▶ _EXERCISE OBJECTIVE_
Copy out every line from the records that includes "organelle".

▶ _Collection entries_
☆ ☆ ☆ ☆

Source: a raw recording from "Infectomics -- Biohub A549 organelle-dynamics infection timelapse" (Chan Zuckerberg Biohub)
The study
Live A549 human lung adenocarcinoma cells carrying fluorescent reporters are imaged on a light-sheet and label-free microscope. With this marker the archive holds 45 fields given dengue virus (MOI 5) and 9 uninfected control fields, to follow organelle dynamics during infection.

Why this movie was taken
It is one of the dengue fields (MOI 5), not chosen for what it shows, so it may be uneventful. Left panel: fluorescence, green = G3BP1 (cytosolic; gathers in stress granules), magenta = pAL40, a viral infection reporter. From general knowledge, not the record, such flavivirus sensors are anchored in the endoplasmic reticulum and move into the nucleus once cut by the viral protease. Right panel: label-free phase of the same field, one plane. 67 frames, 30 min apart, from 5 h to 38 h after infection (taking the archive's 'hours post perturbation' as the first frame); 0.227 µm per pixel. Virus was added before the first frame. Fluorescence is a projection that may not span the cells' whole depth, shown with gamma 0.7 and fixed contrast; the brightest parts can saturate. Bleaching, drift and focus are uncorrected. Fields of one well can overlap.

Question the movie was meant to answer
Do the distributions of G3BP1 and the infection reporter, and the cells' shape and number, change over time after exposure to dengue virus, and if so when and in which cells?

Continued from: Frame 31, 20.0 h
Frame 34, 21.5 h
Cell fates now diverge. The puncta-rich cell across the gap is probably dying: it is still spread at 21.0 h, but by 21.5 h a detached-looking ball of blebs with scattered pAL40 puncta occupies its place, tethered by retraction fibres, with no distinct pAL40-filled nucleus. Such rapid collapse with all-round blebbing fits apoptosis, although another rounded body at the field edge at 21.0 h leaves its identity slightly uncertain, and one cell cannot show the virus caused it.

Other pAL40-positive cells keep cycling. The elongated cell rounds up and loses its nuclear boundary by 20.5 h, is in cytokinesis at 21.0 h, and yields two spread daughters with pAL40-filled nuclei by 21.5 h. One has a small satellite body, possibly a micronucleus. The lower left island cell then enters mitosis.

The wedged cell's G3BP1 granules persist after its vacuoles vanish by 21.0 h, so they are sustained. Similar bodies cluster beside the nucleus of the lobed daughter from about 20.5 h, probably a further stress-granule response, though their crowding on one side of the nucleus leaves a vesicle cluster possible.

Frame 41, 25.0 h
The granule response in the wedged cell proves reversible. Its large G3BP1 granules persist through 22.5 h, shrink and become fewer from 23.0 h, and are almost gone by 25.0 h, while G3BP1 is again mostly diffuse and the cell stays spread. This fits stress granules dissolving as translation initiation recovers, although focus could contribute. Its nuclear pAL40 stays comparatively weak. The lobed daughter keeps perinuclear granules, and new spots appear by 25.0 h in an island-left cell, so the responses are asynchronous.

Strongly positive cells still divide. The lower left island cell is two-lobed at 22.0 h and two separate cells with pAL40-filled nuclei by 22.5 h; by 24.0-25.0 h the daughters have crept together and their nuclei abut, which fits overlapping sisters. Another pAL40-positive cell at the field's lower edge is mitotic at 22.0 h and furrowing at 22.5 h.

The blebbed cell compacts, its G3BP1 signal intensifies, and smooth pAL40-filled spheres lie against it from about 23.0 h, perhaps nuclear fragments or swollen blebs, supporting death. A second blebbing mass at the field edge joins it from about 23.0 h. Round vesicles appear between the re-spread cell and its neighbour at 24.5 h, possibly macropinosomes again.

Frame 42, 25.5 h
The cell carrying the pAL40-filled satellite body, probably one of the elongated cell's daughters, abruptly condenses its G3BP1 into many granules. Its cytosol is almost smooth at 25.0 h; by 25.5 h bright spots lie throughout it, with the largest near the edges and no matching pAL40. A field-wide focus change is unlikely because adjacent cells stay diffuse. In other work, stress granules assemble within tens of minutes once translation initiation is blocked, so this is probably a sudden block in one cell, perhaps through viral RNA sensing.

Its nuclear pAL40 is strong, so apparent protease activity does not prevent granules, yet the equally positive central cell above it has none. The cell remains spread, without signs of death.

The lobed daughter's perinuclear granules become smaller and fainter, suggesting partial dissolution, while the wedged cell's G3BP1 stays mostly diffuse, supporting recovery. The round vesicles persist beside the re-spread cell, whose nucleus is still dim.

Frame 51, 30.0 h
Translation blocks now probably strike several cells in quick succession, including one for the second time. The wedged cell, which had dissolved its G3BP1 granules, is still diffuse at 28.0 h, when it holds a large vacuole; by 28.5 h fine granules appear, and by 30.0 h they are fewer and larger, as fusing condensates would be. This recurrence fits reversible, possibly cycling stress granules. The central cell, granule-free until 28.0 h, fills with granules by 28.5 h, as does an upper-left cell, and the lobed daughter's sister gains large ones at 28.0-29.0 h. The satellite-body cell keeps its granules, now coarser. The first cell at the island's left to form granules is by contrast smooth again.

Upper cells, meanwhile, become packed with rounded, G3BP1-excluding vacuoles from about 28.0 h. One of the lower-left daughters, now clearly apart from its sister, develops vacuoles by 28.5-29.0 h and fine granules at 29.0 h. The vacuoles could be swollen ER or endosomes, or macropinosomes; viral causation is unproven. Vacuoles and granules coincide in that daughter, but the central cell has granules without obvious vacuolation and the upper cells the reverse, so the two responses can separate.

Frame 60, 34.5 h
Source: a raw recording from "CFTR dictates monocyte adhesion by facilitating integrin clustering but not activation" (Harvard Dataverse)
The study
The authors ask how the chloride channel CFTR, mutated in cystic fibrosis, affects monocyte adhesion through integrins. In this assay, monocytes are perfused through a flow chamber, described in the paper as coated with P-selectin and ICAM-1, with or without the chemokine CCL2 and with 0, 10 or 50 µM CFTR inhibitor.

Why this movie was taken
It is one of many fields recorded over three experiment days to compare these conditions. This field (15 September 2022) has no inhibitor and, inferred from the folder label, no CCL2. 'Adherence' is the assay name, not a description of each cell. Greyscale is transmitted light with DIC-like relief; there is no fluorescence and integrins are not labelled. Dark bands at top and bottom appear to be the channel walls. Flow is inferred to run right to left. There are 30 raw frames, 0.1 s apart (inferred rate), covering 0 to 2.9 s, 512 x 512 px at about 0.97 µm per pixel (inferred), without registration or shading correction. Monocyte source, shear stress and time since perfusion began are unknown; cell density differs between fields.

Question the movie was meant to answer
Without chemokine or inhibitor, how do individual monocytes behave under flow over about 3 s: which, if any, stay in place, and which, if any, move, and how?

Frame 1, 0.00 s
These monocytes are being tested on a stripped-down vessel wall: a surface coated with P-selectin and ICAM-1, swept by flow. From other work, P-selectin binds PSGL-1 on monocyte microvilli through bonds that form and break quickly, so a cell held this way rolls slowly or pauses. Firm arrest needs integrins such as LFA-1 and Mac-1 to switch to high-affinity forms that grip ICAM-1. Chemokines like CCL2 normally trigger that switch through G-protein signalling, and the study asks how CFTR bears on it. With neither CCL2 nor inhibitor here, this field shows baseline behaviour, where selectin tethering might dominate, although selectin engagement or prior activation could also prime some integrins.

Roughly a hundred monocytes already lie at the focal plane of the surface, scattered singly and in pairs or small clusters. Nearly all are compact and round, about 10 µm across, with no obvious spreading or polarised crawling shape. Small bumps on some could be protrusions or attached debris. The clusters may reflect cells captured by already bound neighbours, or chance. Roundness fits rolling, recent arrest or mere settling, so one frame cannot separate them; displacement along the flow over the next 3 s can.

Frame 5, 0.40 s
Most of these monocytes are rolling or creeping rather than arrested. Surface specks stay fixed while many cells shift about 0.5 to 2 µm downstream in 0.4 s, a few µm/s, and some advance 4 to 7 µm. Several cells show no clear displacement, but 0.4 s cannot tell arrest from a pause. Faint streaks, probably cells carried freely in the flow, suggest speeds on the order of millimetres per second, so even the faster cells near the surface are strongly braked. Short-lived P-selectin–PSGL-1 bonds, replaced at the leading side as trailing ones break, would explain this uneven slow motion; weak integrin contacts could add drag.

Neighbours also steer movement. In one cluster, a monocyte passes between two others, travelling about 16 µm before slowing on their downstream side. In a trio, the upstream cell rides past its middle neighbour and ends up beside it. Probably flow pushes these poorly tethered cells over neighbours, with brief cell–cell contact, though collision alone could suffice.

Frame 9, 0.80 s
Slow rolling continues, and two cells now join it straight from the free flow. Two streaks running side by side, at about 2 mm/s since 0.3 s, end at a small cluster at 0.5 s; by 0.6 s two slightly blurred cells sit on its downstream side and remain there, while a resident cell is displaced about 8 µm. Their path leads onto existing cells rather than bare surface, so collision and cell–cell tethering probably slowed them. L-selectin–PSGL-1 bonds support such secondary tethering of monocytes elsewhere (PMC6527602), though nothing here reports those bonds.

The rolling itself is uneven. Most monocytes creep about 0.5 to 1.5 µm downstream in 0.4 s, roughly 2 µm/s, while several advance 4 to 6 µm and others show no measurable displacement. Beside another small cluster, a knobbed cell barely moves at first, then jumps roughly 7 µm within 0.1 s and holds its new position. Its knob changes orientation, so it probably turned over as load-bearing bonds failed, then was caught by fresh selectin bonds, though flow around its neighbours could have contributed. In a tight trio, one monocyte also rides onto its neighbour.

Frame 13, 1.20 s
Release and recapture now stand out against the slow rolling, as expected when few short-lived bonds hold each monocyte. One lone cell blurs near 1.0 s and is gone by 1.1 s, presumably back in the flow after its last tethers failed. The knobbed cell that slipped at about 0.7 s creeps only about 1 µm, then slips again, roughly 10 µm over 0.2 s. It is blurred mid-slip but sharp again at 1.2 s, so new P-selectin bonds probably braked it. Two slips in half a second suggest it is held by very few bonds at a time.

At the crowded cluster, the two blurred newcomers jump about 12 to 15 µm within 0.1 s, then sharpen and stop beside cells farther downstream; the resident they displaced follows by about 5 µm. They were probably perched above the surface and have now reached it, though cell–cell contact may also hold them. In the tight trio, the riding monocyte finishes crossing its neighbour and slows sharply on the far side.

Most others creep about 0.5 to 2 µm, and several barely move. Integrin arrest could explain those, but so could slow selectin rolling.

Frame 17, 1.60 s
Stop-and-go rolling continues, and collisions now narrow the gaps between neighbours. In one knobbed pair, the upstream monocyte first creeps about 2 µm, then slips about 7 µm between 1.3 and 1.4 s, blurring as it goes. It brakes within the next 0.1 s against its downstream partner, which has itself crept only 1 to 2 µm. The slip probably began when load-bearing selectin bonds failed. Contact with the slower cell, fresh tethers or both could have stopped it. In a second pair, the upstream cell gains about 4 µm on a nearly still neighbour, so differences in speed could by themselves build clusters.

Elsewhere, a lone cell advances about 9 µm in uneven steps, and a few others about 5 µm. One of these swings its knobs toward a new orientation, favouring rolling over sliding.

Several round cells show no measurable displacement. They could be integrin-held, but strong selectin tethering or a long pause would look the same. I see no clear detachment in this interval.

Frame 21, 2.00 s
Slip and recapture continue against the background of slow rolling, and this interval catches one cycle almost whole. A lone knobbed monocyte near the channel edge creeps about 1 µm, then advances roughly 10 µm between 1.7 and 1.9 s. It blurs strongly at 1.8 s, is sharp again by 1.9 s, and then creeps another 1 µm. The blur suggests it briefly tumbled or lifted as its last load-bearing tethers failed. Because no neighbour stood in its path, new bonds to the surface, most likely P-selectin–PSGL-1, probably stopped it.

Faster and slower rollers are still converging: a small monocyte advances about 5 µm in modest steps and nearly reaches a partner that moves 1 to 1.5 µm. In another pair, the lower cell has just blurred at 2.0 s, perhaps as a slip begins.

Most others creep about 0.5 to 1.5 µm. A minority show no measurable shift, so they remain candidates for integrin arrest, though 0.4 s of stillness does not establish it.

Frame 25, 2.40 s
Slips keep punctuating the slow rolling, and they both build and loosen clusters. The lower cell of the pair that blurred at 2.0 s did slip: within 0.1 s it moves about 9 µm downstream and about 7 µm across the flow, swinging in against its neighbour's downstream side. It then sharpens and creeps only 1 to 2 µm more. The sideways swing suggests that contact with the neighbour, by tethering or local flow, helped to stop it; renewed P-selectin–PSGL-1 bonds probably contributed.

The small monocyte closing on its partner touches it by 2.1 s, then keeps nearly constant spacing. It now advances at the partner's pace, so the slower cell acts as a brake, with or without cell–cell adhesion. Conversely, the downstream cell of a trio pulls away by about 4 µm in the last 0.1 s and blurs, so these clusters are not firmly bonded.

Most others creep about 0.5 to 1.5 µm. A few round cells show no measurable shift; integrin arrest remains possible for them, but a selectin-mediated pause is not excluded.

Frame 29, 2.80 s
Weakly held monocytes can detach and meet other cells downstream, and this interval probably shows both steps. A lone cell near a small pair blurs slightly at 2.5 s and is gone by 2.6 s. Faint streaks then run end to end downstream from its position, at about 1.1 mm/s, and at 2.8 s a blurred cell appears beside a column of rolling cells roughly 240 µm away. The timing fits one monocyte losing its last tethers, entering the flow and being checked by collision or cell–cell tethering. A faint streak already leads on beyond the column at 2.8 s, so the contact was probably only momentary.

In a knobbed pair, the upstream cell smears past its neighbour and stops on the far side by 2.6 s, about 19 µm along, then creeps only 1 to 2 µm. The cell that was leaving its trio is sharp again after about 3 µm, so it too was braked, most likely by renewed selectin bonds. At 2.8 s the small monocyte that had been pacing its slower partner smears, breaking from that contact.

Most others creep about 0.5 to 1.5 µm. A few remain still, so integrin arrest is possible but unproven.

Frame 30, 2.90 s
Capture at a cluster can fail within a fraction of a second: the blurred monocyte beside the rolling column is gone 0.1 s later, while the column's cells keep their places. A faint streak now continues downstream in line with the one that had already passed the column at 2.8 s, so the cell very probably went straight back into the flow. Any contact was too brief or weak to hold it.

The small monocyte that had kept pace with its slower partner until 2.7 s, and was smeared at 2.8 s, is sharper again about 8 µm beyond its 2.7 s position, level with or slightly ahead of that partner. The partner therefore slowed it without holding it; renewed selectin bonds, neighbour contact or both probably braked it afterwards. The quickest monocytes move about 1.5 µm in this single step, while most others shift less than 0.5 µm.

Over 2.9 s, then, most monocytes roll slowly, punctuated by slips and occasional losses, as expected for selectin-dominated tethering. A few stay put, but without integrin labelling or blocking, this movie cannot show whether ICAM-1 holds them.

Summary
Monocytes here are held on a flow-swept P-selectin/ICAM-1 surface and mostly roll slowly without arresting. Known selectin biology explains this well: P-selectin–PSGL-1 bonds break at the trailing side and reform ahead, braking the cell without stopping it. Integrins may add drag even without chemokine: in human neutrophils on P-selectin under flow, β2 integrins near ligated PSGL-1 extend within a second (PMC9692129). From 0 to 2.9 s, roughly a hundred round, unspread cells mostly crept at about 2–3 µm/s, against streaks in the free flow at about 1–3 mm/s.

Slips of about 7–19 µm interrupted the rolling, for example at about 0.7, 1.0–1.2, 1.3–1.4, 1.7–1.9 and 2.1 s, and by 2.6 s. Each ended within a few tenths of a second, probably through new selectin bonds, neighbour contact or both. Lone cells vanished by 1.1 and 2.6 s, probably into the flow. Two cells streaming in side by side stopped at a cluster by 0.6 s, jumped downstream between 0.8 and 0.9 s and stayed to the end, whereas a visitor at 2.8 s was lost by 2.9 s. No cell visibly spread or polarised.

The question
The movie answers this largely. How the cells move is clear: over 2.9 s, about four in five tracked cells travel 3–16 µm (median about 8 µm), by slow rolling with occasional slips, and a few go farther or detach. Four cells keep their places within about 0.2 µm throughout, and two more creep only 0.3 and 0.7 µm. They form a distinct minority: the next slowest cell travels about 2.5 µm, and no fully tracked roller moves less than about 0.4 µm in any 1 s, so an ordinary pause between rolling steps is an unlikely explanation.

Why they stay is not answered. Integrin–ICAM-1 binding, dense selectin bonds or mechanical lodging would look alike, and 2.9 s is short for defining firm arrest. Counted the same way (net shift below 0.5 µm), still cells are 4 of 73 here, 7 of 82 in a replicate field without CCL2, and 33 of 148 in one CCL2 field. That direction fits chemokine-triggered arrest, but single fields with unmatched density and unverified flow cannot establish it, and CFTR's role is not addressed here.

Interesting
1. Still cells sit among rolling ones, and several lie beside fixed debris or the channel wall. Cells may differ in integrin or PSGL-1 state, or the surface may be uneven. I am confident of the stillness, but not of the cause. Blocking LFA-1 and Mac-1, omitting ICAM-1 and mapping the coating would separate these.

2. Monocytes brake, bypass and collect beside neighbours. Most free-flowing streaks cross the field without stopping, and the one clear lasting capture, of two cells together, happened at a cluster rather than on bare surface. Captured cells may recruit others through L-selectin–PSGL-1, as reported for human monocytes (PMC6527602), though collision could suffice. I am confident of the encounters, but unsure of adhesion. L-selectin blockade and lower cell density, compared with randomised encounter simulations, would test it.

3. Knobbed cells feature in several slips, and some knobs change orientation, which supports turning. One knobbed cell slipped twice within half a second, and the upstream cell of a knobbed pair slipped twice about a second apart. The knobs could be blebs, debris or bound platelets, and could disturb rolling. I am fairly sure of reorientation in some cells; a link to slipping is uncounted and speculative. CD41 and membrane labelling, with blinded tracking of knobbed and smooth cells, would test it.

☆ ☆ ☆ ☆

▶ _RESPONSE TO THIS EXERCISE_
Source: a raw recording from "Infectomics -- Biohub A549 organelle-dynamics infection timelapse" (Chan Zuckerberg Biohub)
Live A549 human lung adenocarcinoma cells carrying fluorescent reporters are imaged on a light-sheet and label-free microscope. With this marker the archive holds 45 fields given dengue virus (MOI 5) and 9 uninfected control fields, to follow organelle dynamics during infection.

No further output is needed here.